- Exercise: Retype exactly what runs from the first line of the data to the line with "Frame 901, 38.0 h", keeping both of those lines and skipping pictures.

- The data:

----------------

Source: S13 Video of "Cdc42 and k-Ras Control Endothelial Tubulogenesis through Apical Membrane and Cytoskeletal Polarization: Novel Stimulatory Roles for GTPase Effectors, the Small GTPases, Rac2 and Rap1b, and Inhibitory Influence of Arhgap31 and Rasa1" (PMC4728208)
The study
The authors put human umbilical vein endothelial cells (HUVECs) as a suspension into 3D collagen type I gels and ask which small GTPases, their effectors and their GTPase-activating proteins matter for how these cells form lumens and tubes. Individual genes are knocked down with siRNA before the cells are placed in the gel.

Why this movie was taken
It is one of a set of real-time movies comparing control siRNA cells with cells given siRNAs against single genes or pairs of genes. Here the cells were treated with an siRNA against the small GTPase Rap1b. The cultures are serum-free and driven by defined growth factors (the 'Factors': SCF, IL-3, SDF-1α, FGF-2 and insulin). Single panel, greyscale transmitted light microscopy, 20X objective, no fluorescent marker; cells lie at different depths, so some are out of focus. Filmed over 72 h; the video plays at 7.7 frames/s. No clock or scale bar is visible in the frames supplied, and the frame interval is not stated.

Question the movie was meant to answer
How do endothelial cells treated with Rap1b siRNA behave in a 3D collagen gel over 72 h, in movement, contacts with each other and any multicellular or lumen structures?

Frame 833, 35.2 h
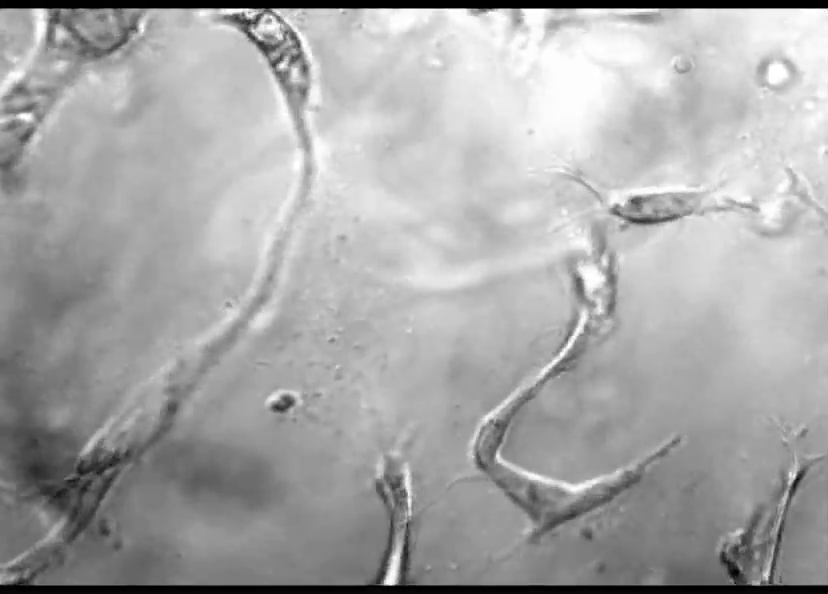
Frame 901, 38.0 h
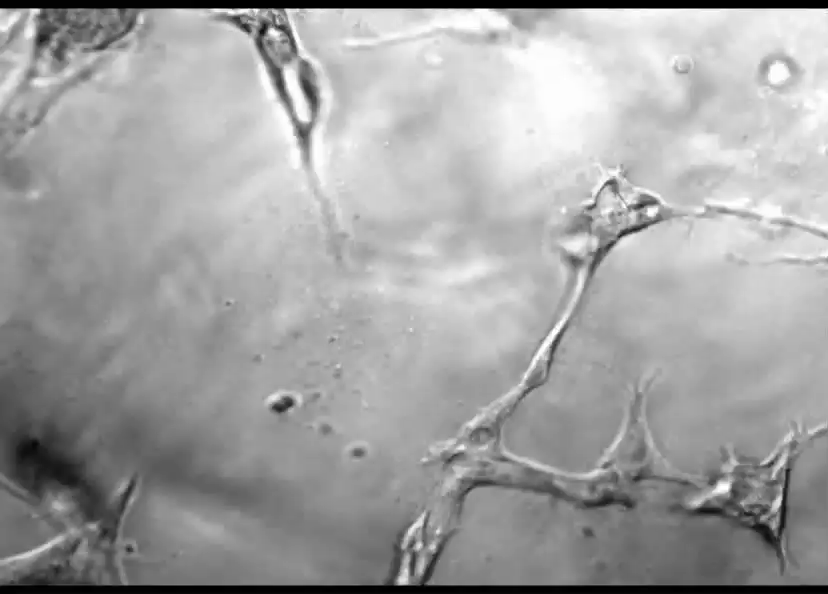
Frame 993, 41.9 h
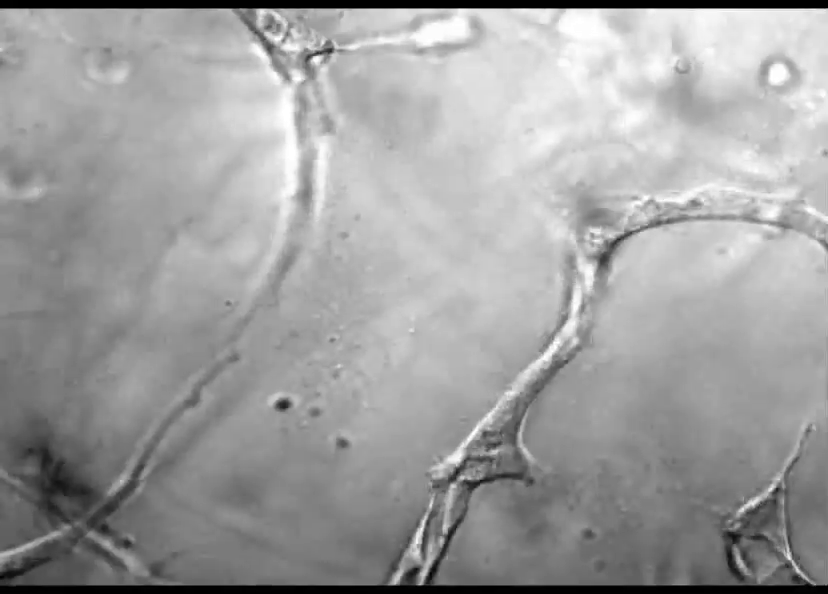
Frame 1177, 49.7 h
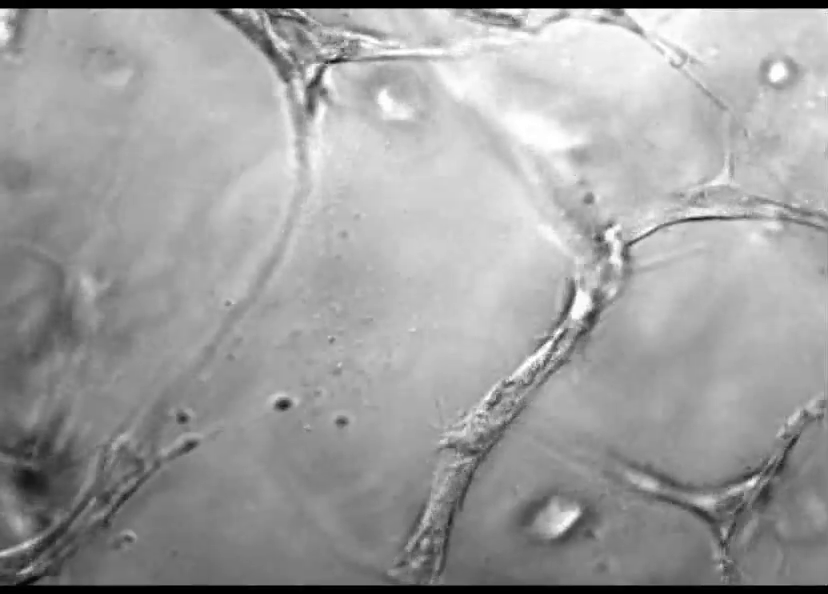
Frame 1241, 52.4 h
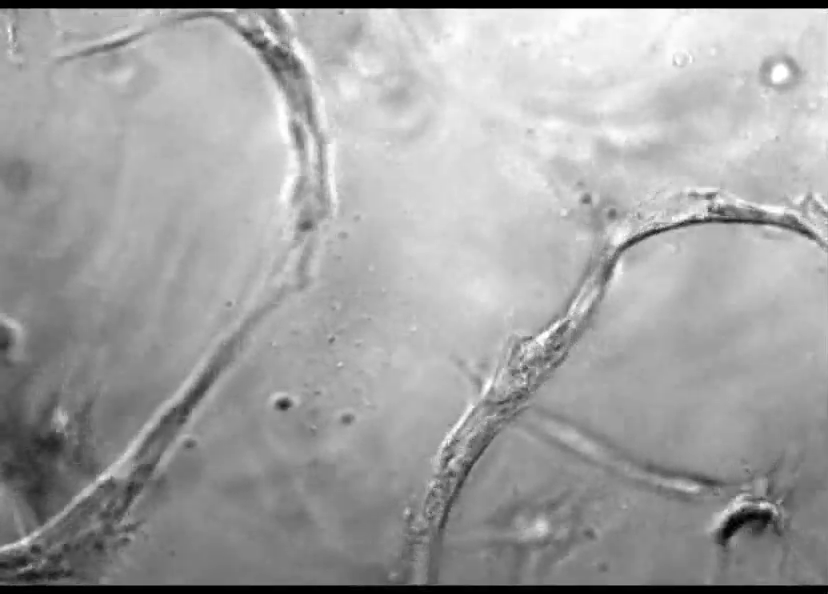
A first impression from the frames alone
One curved route is rebuilt after each break; a thin tip links first and a cell body follows. The left connection forms, parts and re-forms (tip contact about 31.7 h, break 36.6 h, reconnection about 41.9 h, recoil from 43.2 h, reconnection about 47.1 h and again near 52 h), and each time the cells follow nearly the same bowed line instead of a new one. In the first round the thin tip makes the link and a cell body travels up it only afterwards (32-33.5 h). This suggests a memory held in the gel rather than in the contact. From other work, endothelial cells clear tunnels with MT1-MMP and aligned collagen can guide them; which applies here is inference. It also means weak contacts under Rap1b siRNA could be repeatedly rescued by a durable track.

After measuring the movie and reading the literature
Broken blood-vessel-cell link regrows near its old line
In one movie of blood-vessel cells given an siRNA against Rap1b, one strand parted twice and was rebuilt both times within about a cord's width of its old bowed line, though in one of the two rebuilds the growing tips first strayed; whether the gel holds a path is untested.

What cannot be said comes first. The gel is unlabelled, no inhibitor was used, and no control re-linking was measured, so neither a path held in the gel nor any effect of Rap1b siRNA is tested. A field-wide test for re-use of vacated gel is withdrawn: on simulated cells it could not detect attraction to visited ground.

What is seen concerns one link in one movie. It forms at 31-33 h, parts near 36.6 h, rejoins at 41.9 h, parts near 43 h and rejoins at 46-47 h. So two of the three claimed breaks are secure; near 50-52 h the strand fades but does not clearly part. In the first gap the line falls to the contrast of neighbouring gel, while the same measure detects a thin strand when present. Fixed debris moves by 3 px or less in this period.

Both rebuilds return near the old line. Mean separations between episodes are 5-16 px, against a cord width of 21-31 px, and all bow to one side; but the rebuilt lower half shifts by up to 28 px. Only the first gap emptied the whole line. In the second, the upper half stayed, the upper tip first ran off to the right, and a lower process grew off-line. During regrowth, 29-50% of lower rows were within 25 px of the previous line. Thin tip first, cell body later, holds only for the first round.

The upper route also lies in the place of a cell group present at 12-16 h and gone by 20-26 h. But that footprint is wider than the route, and aligning early to late frames rests on the eye: template matching failed, and one debris lump moved about 20 px after 14.7 h. A second cord, on the right, parted across a short gap and rejoined 6-7 px from its old line with its stubs in place. This suits a corridor and simple regrowth from stubs equally.

I rate a corridor and plain geometry as equally likely, about 45% each. The paper does not appear to describe the event, but its Discussion says MT1-MMP makes tunnels that affect remodelling, and a later review says cells move and remodel in them without further MT1-MMP. Fig 1 shows only the 72 h end point for Rap1b siRNA. This is at most a live example of a known process. The deciding test is labelled collagen, with re-linking timed on old and fresh routes in control and Rap1b siRNA cells under an MT1-MMP inhibitor.

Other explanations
1) Geometry and surviving stubs: nodes that hardly move and stubs that regrow where they point. For: stubs stay in gap 2 and in the right-hand cord; lower-half lines vary. Against: gap 1 clears the line and a straight bridge (17-34 px away on average; endpoints by eye) is not taken. 45%, as likely as the corridor.
2) A thin strand persists out of focus. Only one plane was filmed. Gap 1 about 10% (both ends retract widely, line equals background); the claimed third break about 50%. This rival concerns whether a break occurred, so it is not added to the others.
3) Strain-aligned collagen instead of a tunnel: not separable here; a sub-type of the gel-held reading.
4) Deposited adhesive matrix, as in cell footprints: no evidence either way.
5) Rescue of weak contacts specific to Rap1b siRNA: no comparison measured; under 5%.
6) Drift or splice: rejected for 27-53 h; local gel movement before 27 h is not excluded.

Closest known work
Nearest opened: PMC9441561 (passages read), a review: once tunnels are formed, endothelial cells and tube networks migrate and remodel without MT1-MMP, citing Stratman 2009b. Same: movement within cleared space. Left as new: only a live example of a link parting and being rebuilt near its old line in Rap1b siRNA cells. Stratman 2009 itself was not found by search and not read; it may already show this.
PMC4728208 (source, passages read): same culture; tunnels as conduits; no such event found.
PMC8257581 (passages read): cells leave long-lived footprints that draw them back. Differs: micropatterned 1D/2D surfaces, MDCK cells among those used, not cords in 3D collagen.
PMC8484481 and PMC3655287 (not opened, abstracts only): collagen-guided regrowth in zebrafish fin; regression and regrowth in rat mesentery.

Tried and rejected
Field-wide re-entry test, 5 movies (forward v reversed: main 1.16 v 1.41 and 1.72 v 1.87): withdrawn as evidence, because simulated attraction was not detected. Early-to-late template registration: failed, so by eye only. Prior-occupancy in the lower half: uninformative. First centreline tracer followed cord edges and was replaced. Tracing after 53.5 h unreliable (spread 12-13 px). Drift or splice as cause: rejected for 27-53 h. S1 control network viewed closely for repeats: none clean.

----------------

- Finished exercise:
Source: S13 Video of "Cdc42 and k-Ras Control Endothelial Tubulogenesis through Apical Membrane and Cytoskeletal Polarization: Novel Stimulatory Roles for GTPase Effectors, the Small GTPases, Rac2 and Rap1b, and Inhibitory Influence of Arhgap31 and Rasa1" (PMC4728208)
The study
The authors put human umbilical vein endothelial cells (HUVECs) as a suspension into 3D collagen type I gels and ask which small GTPases, their effectors and their GTPase-activating proteins matter for how these cells form lumens and tubes. Individual genes are knocked down with siRNA before the cells are placed in the gel.

Why this movie was taken
It is one of a set of real-time movies comparing control siRNA cells with cells given siRNAs against single genes or pairs of genes. Here the cells were treated with an siRNA against the small GTPase Rap1b. The cultures are serum-free and driven by defined growth factors (the 'Factors': SCF, IL-3, SDF-1α, FGF-2 and insulin). Single panel, greyscale transmitted light microscopy, 20X objective, no fluorescent marker; cells lie at different depths, so some are out of focus. Filmed over 72 h; the video plays at 7.7 frames/s. No clock or scale bar is visible in the frames supplied, and the frame interval is not stated.

Question the movie was meant to answer
How do endothelial cells treated with Rap1b siRNA behave in a 3D collagen gel over 72 h, in movement, contacts with each other and any multicellular or lumen structures?

Frame 833, 35.2 h
Frame 901, 38.0 h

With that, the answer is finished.